Littérature et voix Tziganes ( résumé), par Marie-Dominique Wicker (IUFM de Versailles)
Le peuple tsigane (cinquante millions dispersés dans tous
les pays) offrirait-il une possible modalité de la citoyenneté du
monde ? Il revendique auprès de l'O.N.U. la reconnaissance de
«nation sans Etat». Les Gajé (les non-tsiganes) savent peu que les
Roms, de tradition orale, ont fait leur entrée dans la littérature
écrite et que leurs écrivains sont passeurs désormais de leurs
valeurs fondatrices. C'est par le biais d'une certaine poétique
des voix narratives qu'ils nous initient à tous les aspects de
leur culture.
Étude : La conférence pédagogique : un idéal type de la République ( résumé), par Hervé Terral (IUFM de Toulouse)
La conférence «pédagogique» trouve de lointains modèles
dans les réunions savantes du XVIIIe siècle, les associations
d'éducation populaire du XIXe, les «retraites»
religieuses. D'abord conçue comme échange de points de vue entre
les maîtres et consolidation de leurs savoirs, elle devint
rapidement un moyen de contrôle aux mains des inspecteurs, puis de
«normalisation» républicaine et laïque des instituteurs de la
Troisième République. L'enseignement secondaire lui demeura
toujours réfractaire ; elle constitua en revanche un instrument
efficace de la constitution de la culture de l'école
primaire.
Correspondance : L'éducation incessante : Philosophie et Pédagogie chez
Jean-Marie Guyau ( résumé), par Jordi Riba (Université de Gerone)

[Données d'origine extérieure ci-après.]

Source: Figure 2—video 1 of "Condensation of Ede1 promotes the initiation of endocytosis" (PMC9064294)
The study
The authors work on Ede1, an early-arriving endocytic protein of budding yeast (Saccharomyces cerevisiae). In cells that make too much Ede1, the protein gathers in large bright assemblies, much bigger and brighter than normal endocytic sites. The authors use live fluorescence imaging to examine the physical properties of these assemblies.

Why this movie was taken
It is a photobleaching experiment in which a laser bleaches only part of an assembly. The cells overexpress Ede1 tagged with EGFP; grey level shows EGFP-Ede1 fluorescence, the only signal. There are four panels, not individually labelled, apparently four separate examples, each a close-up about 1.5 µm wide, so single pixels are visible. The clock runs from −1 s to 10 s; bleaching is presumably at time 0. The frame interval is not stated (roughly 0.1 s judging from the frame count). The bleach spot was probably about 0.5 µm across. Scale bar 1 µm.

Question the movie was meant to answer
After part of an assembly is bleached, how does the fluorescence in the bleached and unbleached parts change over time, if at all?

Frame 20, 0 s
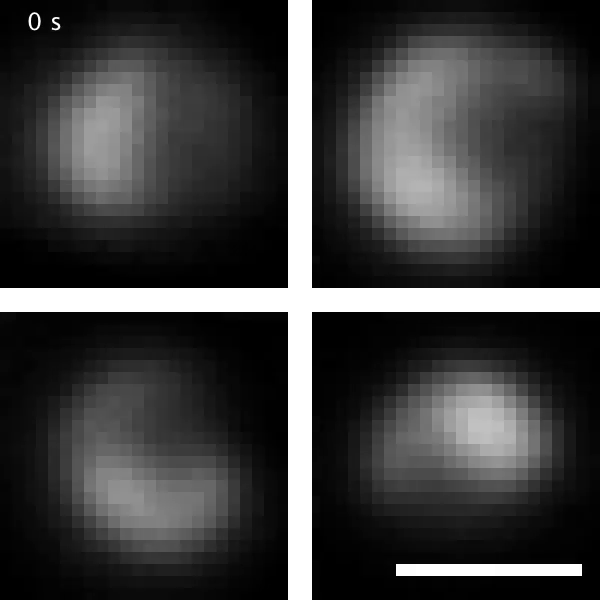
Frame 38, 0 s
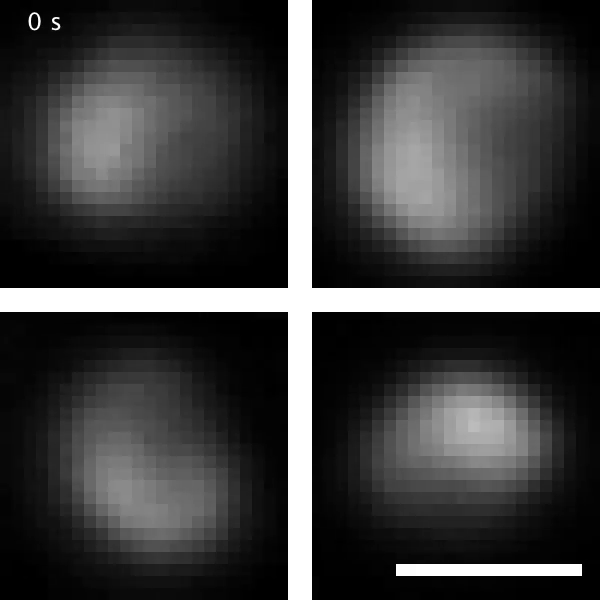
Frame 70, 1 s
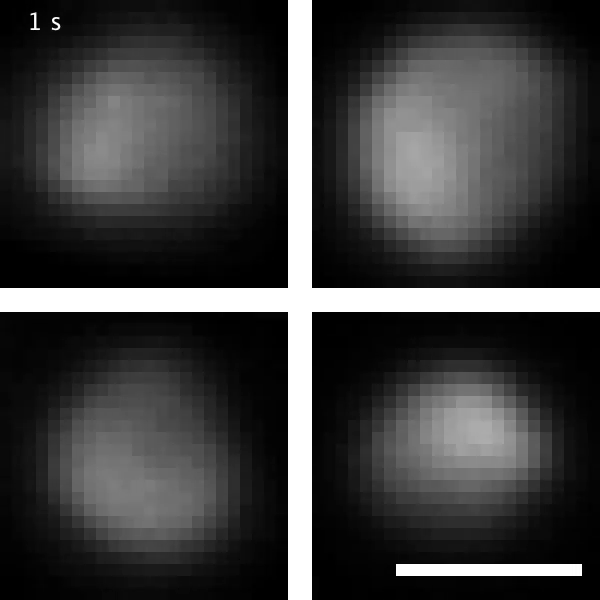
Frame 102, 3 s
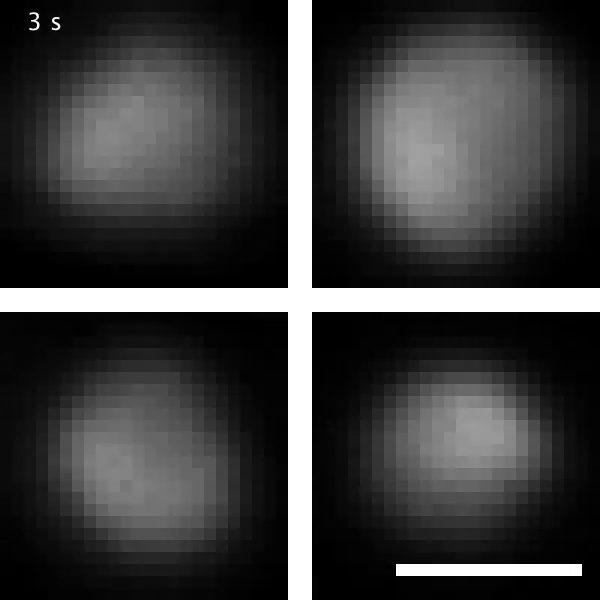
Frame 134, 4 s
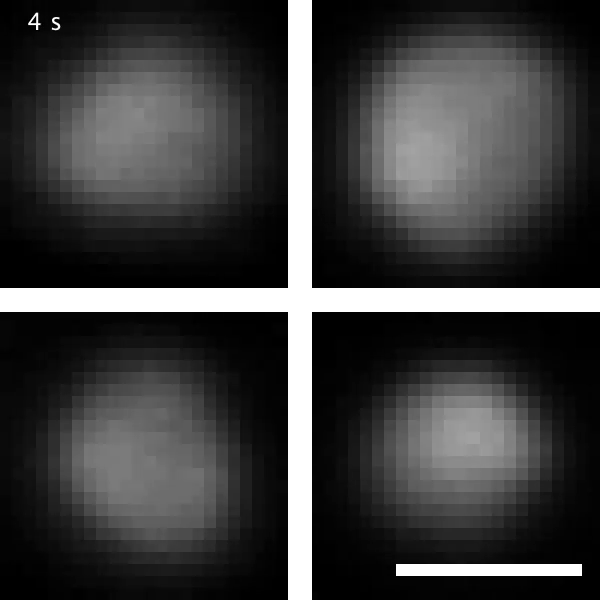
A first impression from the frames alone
Ede1 redistributes inside each assembly: the bleached side fills while the spared side fades, within an outline that holds. Seen: the dark side brightens from the border inward, the bright side dims over the same seconds, and total signal changes by only a few percent. The hollow of the C in the largest body fills from its flanks. Cytosolic refilling would not dim the spared side, imaging bleach would not fill the dark side, and rotation would move the bright cap without lowering its contrast. Inference: bleached and fluorescent Ede1 swap places through a dense but mobile interior, with diffusion of order 0.01 µm²/s. A mostly rigid aggregate is excluded. This fits a liquid-like condensate but does not prove one.

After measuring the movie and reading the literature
Ede1 evens out fast inside its clumps
After part of a large Ede1 clump is bleached, the dark part fills and the spared part fades until they match within about ten seconds (4 of 4 clumps), so Ede1 is mobile there; the source paper already reports this, and the movie alone does not prove that all the movement stays inside the clump.

The test that matters most did not come out cleanly. If Ede1 only diffused sideways inside each body, a diffusion model should beat a model of uniform exchange with the cytosol. With blur modelled and both models checked on simulations, diffusion wins narrowly in 3 of 4 bodies over the first 3 s, and exchange wins in 3 of 4 over 12 s; the real bodies fall between the two simulated cases. Fixed cells, unbleached neighbours and the cytosol are not in the movie, so they could not be checked.

What is seen is solid. In 4 of 4 bodies the bleached part brightens while the spared part fades. The darkest third rises from 0.26-0.36 of its pre-bleach level to 0.43-0.56; the brightest third falls from 0.70-0.84 to 0.56-0.59; the total changes by at most 7%. Images are stored twice, so there are 129, about 0.1 s apart. Two bodies seem to keep some asymmetry, but they drifted by 1 to 1.5 camera pixels; aligned, all four even out with a half-time of 2.3-2.5 s. Filling from the border inward is clear in 2 of 4.

So Ede1 in these four bodies is mobile, and a mostly rigid clump is excluded. By which route it moves is inferred. The first reader's argument that cytosolic refilling could not dim the spared side is wrong if the pulse also dimmed the cytosol. Against exchange as the main route: the bleach pattern changes shape more at 1 s than simulated exchange in 4 of 4, although by 2 s two bodies lie nearer exchange; each body ends near its own mean; and whole-condensate recovery in the paper is about ten times slower, in another strain. I put diffusion inside the body as the largest contributor at 70%, with a uniform component beside it. If diffusion is assumed, D is 0.010-0.026 µm²/s. Rotation and imaging bleach fit badly. The authors bleach-corrected their movies, which weakens the constant-total argument but not the opposite changes.

None of the main finding is new. The paper states that the two regions 'equalized within several seconds' and that Ede1 diffuses within the condensates. Figure 2C shows the top-right body and 2D averages 14. The two-sided signature is known from half-bleach work on other condensates, which also warns that partial recovery curves alone do not identify the mechanism. A bleached GFP-Ede1(366-900)-2xPH structure stays uneven for 80 s.

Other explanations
1) Exchange of the whole body with a cytosol that the pulse also dimmed to about half. The first reader's argument that 'cytosolic refilling would not dim the spared side' fails: with a dimmed pool it does. It needs K 0.34-0.40/s. FOR: better 12 s fit in 3 of 4; the free mixed fit over 3 s also puts much of the change in the exchange term (K 0.15-0.23/s with D 0.005-0.008). AGAINST: pattern correlation with t=0 falls below the exchange simulation in 4 of 4 at 1 s (0.987/0.974/0.989/0.980 vs 0.993-0.996, SD 0.002-0.004); needs cytosol brightness to match each body's mean; 22 s whole-body FRAP. But at 2 s TL and TR lie nearer exchange (0.978 and 0.968; diffusion 0.969, 0.938; exchange 0.984, 0.990), BL nearer diffusion, BR between. As sole or main cause about 15%; as a contributor likely.
2) Mixing in depth or out-of-focus light giving a uniform component: untested; about 10% as main cause.
3) Rotation: rotated post-bleach image leaves rms 18-30 grey vs 5-12 for the scaled pre-bleach image; rotation combined with drift was not fitted. About 1%. Drift is real but cannot make the effect in the still BR body.
4) Imaging bleach: bleach-only fits rms 21-28 vs 4-9 for the models with mixing. <1%.
5) EGFP dark-state recovery: may add a few percent to the total, cannot dim the spared side (inference).
6) Repeated frames are plain doubling; the movies were bleach-corrected, which weakens the constant-total argument.

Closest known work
Nearest: PMC9064294 (source, opened): same experiment, movie and conclusion. Left over here: the spared-side numbers, the drift, a rough D, and that a diffusion-only reading does not fit cleanly.
PMC9758202 (opened in passages): half-bleach of other condensates; bleached half gains while unbleached half loses ('preferential internal mixing', dip >10%). Same signature; different proteins and normalisation; warns that partial FRAP recovery curves alone cannot identify the mechanism.
PMC10792233 (opened in passages): FRAP of Ede1-GFP puncta, half-time 4.55 s; no two-sided mixing seen in those passages. This fast Ede1 turnover keeps exchange possible.
PMC12370899 (opened in passages): Eps15 droplets in vitro; homologue, no such bleach in those passages.
Wilfling 2020 and Day 2021: only seen as citations, not opened.

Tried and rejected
Incomplete mixing or an immobile part in TL and BL (29% and 27% of contrast left raw): explained by drift. The claim in my first draft that spatial shape rules out exchange: withdrawn after a check. One-parameter diffusion: residuals rms 5-10, above noise 3-4. Spared-side drop as proof of a barrier at the condensate edge: dropped, since normalisation differs from PMC9758202 and the exchange rate comes from another strain. Figure 4 video 1 as a drift baseline: different magnification and no bleach, not used. A check returned nothing and a check crashed after one panel; both replaced by a check.

J.-M. Guyau est au carrefour de plusieurs époques. Sa
brève existence (1854-1887) lui permit cependant de connaître le
Second Empire, la Commune, l'invasion allemande, la progressive
installation de la Troisième République. Héritier de Platon et de
Kant, il subit aussi l'influence de Comte, Spencer, ou
Nietzsche. Ses thèses sur l'éducation lui valurent une audience
internationale : adossées à une philosophie morale, elles veulent
faire la synthèse entre les idéaux classiques, les points de vue
nouveaux de la sociologie spencérienne, les choix libertaires de
Tostoï : un souci les rassemble, l'éducation doit permettre aux
jeunes générations d'affronter dans les meilleures conditions un
monde nouveau, complexe et difficile.